**TASK REQUIREMENTS**: Would you set down the whole listing again exactly as it appears?
####
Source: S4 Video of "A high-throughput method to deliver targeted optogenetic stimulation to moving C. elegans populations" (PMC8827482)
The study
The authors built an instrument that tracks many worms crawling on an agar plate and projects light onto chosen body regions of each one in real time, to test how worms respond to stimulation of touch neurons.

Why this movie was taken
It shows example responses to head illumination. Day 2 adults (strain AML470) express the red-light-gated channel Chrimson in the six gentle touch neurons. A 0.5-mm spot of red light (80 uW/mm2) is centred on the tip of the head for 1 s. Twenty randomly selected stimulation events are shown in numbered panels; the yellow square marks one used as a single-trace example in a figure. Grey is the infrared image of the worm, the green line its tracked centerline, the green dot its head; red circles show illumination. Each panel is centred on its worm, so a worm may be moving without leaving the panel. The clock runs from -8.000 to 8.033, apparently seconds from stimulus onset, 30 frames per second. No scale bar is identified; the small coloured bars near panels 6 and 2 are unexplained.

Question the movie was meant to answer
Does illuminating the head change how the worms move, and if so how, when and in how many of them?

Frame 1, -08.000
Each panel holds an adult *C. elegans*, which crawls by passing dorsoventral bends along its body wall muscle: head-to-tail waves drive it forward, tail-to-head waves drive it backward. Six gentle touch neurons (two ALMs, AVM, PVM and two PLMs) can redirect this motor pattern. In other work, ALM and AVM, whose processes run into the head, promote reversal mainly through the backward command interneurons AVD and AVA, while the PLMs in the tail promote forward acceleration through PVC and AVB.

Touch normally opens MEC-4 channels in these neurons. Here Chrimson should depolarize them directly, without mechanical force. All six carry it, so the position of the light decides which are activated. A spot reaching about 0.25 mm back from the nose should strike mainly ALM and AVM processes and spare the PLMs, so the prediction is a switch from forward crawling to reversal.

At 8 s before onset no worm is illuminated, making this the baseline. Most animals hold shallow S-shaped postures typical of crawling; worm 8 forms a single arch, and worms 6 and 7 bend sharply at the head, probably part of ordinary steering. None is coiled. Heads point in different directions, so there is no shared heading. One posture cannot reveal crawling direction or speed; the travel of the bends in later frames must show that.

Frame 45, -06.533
####
**REPLY TO THE EXERCISE**:
Source: S4 Video of "A high-throughput method to deliver targeted optogenetic stimulation to moving C. elegans populations" (PMC8827482)
The study
The authors built an instrument that tracks many worms crawling on an agar plate and projects light onto chosen body regions of each one in real time, to test how worms respond to stimulation of touch neurons.

Why this movie was taken
It shows example responses to head illumination. Day 2 adults (strain AML470) express the red-light-gated channel Chrimson in the six gentle touch neurons. A 0.5-mm spot of red light (80 uW/mm2) is centred on the tip of the head for 1 s. Twenty randomly selected stimulation events are shown in numbered panels; the yellow square marks one used as a single-trace example in a figure. Grey is the infrared image of the worm, the green line its tracked centerline, the green dot its head; red circles show illumination. Each panel is centred on its worm, so a worm may be moving without leaving the panel. The clock runs from -8.000 to 8.033, apparently seconds from stimulus onset, 30 frames per second. No scale bar is identified; the small coloured bars near panels 6 and 2 are unexplained.

Question the movie was meant to answer
Does illuminating the head change how the worms move, and if so how, when and in how many of them?

Frame 1, -08.000
Each panel holds an adult *C. elegans*, which crawls by passing dorsoventral bends along its body wall muscle: head-to-tail waves drive it forward, tail-to-head waves drive it backward. Six gentle touch neurons (two ALMs, AVM, PVM and two PLMs) can redirect this motor pattern. In other work, ALM and AVM, whose processes run into the head, promote reversal mainly through the backward command interneurons AVD and AVA, while the PLMs in the tail promote forward acceleration through PVC and AVB.

Touch normally opens MEC-4 channels in these neurons. Here Chrimson should depolarize them directly, without mechanical force. All six carry it, so the position of the light decides which are activated. A spot reaching about 0.25 mm back from the nose should strike mainly ALM and AVM processes and spare the PLMs, so the prediction is a switch from forward crawling to reversal.

At 8 s before onset no worm is illuminated, making this the baseline. Most animals hold shallow S-shaped postures typical of crawling; worm 8 forms a single arch, and worms 6 and 7 bend sharply at the head, probably part of ordinary steering. None is coiled. Heads point in different directions, so there is no shared heading. One posture cannot reveal crawling direction or speed; the travel of the bends in later frames must show that.

Frame 45, -06.533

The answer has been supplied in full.